Thursday, October 15, 2015

Some day, the East Houston Reconstruction Project will end, but not anytime soon



The East Houston Reconstruction Project, which started in the heady early summer days of 2010, is now reportedly three years behind schedule.

On Tuesday night, reps from the Department of Design and Construction (DDC) provided CB3's Transportation & Public Safety/Environment Committee with an update. BoweryBoogie was there and filed a report.

An excerpt:

Blame the delays on unforeseen obstacles and the ensuing quibbling between city agencies and utility companies over responsibility. Apparently such “unforeseen utility interference” requires “specialty work” that can only be handled by one company over another. For instance, Con Edison or Verizon called down to relocate certain equipment or maintain abandoned gas mains before the water piping infrastructure goes in. But no one involved owns up to the responsibility when there are delays or issues encountered.

Per BB, the latest completion date is now September 2016, and with a price tag hitting $88 million. Head to BoweryBoogie here for the full story.

The DDC is reconstructing/replacing combined sewers, trunk main, water mains, catch basins, fire hydrants, sidewalks, etc., etc., along East Houston Street, from the Bowery to the FDR Drive.

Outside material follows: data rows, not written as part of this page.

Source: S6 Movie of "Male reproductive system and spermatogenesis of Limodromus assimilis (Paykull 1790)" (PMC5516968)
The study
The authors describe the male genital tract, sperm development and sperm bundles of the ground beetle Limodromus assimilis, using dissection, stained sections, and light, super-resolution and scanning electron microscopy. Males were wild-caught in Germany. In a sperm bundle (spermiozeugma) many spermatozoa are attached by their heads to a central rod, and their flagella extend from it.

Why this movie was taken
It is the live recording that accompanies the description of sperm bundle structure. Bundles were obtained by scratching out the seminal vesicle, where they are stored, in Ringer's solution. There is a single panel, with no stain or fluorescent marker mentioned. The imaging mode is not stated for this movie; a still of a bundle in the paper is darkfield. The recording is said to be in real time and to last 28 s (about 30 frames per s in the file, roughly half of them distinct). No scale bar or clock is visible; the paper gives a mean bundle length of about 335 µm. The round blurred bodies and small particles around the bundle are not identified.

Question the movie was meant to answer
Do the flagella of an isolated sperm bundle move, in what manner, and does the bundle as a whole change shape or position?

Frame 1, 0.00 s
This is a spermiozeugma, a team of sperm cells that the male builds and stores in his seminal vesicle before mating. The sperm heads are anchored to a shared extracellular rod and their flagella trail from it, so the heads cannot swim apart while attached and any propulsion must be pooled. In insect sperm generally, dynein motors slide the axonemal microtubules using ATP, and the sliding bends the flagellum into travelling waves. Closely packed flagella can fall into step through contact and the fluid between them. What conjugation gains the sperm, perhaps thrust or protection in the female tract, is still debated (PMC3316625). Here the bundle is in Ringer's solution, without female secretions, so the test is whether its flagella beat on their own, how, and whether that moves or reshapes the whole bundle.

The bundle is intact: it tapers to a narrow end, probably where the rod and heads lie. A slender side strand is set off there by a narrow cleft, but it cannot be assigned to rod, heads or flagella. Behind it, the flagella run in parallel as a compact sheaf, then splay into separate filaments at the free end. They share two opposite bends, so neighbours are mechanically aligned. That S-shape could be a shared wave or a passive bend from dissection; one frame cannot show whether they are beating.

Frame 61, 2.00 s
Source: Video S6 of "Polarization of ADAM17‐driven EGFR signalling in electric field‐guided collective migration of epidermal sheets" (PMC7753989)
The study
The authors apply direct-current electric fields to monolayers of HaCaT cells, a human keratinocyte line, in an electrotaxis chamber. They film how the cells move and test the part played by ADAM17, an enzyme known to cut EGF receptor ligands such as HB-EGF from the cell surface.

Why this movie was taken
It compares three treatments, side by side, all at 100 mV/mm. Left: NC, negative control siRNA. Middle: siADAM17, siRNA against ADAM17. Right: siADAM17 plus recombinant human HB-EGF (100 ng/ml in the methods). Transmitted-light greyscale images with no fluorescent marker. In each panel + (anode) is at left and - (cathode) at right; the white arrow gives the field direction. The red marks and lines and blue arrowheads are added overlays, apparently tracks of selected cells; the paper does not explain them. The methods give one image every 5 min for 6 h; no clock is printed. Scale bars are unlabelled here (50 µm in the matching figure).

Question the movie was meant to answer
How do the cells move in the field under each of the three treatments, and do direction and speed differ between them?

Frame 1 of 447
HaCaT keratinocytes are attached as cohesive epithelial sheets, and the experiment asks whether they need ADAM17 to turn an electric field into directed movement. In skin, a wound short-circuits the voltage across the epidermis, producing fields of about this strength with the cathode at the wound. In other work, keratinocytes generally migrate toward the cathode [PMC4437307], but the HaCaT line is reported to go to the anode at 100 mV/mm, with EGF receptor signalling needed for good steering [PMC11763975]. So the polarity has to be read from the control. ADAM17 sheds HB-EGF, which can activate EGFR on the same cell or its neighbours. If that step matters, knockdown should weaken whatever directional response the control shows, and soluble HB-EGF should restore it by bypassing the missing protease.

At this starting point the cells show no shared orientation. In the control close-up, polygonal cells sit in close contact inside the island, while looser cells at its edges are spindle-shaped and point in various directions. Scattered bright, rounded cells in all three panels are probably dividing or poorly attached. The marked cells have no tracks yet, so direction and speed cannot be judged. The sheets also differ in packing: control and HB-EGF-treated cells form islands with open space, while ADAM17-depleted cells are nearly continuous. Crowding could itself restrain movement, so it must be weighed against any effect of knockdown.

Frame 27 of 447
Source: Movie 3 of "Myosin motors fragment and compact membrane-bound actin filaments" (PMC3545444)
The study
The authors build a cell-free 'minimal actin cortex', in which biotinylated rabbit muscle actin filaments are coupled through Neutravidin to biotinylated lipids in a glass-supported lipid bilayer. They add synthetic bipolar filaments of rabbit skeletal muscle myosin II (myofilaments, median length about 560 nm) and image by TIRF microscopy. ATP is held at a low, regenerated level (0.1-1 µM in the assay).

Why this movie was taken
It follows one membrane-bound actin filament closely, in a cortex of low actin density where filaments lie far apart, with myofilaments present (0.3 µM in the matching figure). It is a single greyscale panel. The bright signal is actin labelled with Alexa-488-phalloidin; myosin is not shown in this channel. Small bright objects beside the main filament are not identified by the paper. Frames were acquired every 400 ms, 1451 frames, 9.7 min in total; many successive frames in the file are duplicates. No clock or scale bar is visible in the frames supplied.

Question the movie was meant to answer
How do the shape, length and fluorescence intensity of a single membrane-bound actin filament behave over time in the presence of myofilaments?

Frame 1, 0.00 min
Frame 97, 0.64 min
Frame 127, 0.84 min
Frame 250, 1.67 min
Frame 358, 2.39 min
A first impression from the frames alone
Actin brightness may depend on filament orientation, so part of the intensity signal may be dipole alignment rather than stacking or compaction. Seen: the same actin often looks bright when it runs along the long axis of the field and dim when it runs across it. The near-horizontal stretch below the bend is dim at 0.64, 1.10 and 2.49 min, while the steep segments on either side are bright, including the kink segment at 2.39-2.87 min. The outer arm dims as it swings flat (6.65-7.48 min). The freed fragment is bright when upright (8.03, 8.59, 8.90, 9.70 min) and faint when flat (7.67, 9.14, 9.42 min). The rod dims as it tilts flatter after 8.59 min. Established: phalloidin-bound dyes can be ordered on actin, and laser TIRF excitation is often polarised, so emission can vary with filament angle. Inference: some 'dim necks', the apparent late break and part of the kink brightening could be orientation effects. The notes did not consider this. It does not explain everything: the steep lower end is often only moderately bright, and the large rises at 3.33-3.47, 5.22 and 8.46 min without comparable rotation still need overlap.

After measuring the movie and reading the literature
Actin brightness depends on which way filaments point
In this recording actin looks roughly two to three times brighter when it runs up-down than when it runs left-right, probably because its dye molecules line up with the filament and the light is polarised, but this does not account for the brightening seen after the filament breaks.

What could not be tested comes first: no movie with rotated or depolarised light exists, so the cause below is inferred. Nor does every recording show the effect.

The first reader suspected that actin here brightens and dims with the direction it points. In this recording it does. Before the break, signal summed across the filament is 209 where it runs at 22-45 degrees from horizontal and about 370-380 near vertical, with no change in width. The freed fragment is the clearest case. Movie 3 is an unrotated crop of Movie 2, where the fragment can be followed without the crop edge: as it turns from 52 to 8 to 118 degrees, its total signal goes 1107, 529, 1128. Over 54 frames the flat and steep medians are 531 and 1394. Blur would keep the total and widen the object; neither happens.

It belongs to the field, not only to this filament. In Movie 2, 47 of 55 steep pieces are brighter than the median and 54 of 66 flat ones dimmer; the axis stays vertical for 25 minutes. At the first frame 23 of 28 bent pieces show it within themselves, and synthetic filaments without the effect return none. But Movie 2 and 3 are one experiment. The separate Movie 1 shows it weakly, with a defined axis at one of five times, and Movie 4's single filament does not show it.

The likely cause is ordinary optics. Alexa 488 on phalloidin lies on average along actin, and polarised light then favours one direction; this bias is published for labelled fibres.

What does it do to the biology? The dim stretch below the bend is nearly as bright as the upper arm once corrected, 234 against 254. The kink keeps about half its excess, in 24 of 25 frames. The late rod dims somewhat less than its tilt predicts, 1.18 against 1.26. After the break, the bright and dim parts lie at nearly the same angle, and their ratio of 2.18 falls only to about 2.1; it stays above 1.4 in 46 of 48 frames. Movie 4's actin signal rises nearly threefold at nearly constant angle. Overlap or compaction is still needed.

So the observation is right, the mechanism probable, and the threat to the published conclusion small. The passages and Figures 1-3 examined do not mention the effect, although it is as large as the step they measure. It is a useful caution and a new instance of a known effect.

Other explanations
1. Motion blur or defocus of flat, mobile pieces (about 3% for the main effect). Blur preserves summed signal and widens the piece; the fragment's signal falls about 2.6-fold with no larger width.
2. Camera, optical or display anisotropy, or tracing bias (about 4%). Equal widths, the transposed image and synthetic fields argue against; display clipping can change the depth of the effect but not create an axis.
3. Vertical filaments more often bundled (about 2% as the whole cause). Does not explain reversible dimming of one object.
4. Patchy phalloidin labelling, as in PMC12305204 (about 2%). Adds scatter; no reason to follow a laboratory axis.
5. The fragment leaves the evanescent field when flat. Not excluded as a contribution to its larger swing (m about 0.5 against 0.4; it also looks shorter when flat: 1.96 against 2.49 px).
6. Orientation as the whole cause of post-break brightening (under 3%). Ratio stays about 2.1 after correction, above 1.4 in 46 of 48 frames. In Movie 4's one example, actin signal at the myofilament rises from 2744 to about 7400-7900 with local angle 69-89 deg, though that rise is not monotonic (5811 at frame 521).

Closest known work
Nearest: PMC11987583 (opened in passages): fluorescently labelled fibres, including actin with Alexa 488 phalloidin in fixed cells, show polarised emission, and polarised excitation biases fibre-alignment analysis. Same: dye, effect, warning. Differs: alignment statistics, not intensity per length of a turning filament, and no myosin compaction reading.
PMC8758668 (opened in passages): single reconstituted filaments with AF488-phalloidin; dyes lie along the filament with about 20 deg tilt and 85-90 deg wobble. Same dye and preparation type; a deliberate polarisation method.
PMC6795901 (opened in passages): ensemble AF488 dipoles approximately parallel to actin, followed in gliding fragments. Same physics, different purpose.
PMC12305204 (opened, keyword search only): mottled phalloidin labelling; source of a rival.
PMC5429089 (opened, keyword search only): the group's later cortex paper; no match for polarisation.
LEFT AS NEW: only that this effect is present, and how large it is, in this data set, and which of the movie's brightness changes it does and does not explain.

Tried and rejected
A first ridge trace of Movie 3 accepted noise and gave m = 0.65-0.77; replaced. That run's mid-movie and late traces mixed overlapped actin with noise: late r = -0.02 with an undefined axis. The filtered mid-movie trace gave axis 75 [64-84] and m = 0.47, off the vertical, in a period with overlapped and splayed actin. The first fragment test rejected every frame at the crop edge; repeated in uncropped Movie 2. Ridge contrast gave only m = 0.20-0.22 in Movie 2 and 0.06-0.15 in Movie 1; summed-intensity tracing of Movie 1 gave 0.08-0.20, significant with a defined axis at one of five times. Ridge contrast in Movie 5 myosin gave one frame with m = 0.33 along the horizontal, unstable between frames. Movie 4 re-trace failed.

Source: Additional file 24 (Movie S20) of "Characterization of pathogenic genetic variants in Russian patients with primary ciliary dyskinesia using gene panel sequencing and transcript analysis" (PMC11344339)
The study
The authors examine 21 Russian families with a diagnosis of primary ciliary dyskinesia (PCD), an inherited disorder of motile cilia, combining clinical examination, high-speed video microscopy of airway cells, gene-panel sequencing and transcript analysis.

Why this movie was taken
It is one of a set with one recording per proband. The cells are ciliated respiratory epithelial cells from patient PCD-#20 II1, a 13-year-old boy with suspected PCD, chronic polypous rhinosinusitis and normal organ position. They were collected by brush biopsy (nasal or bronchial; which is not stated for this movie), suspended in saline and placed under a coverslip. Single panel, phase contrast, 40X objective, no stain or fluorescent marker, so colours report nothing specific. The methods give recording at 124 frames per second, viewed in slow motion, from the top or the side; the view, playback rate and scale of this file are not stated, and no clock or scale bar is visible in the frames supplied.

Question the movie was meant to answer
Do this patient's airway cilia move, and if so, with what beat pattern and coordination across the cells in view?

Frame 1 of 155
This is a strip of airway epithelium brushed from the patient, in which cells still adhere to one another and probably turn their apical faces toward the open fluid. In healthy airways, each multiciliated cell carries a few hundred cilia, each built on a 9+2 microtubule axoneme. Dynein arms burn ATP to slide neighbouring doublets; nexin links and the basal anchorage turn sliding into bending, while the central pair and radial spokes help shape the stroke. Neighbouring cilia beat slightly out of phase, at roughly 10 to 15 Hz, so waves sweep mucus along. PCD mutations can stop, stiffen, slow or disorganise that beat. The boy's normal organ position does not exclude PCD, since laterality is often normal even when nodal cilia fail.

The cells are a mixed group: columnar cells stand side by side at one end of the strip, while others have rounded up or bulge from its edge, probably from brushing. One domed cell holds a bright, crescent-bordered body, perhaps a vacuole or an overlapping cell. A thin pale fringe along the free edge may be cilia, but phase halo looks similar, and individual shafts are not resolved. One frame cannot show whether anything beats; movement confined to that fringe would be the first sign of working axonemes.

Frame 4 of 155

[Photo of Ed Strians by EVG]

Previously on EV Grieve:
Coming soon to East Houston: Construction, hell, rodent control stations

Long-threatened East Houston reconstruction starting this month

East Houston Street construction will be a living hell for an extra year

5 comments:

Anonymous said...

I bet the construction companies purposely do not finish projects like that so they can use those sites for storing their equipment while they wait for the next project.

Anonymous said...

As I type this they are actually finishing laying the stone sidewalk in the "plaza" in front of the Punjab.

Anonymous said...

Won't be surprised if it never finishes. It's such a heavily travelled street and for some reason the terrain doesn't seem to be having any of it. On the plus side it will provide construction jobs in perpetuity.

Anonymous said...

Is this just incompetence or corruption?

Similarly, why is the Cooper / Astor Place plaza taking 4 years now?
The Empire State building was done in a little over a year.

Anonymous said...

FWIW, the Astor/Cooper project has undergone a big activity spurt in the last month. It's starting to shape up.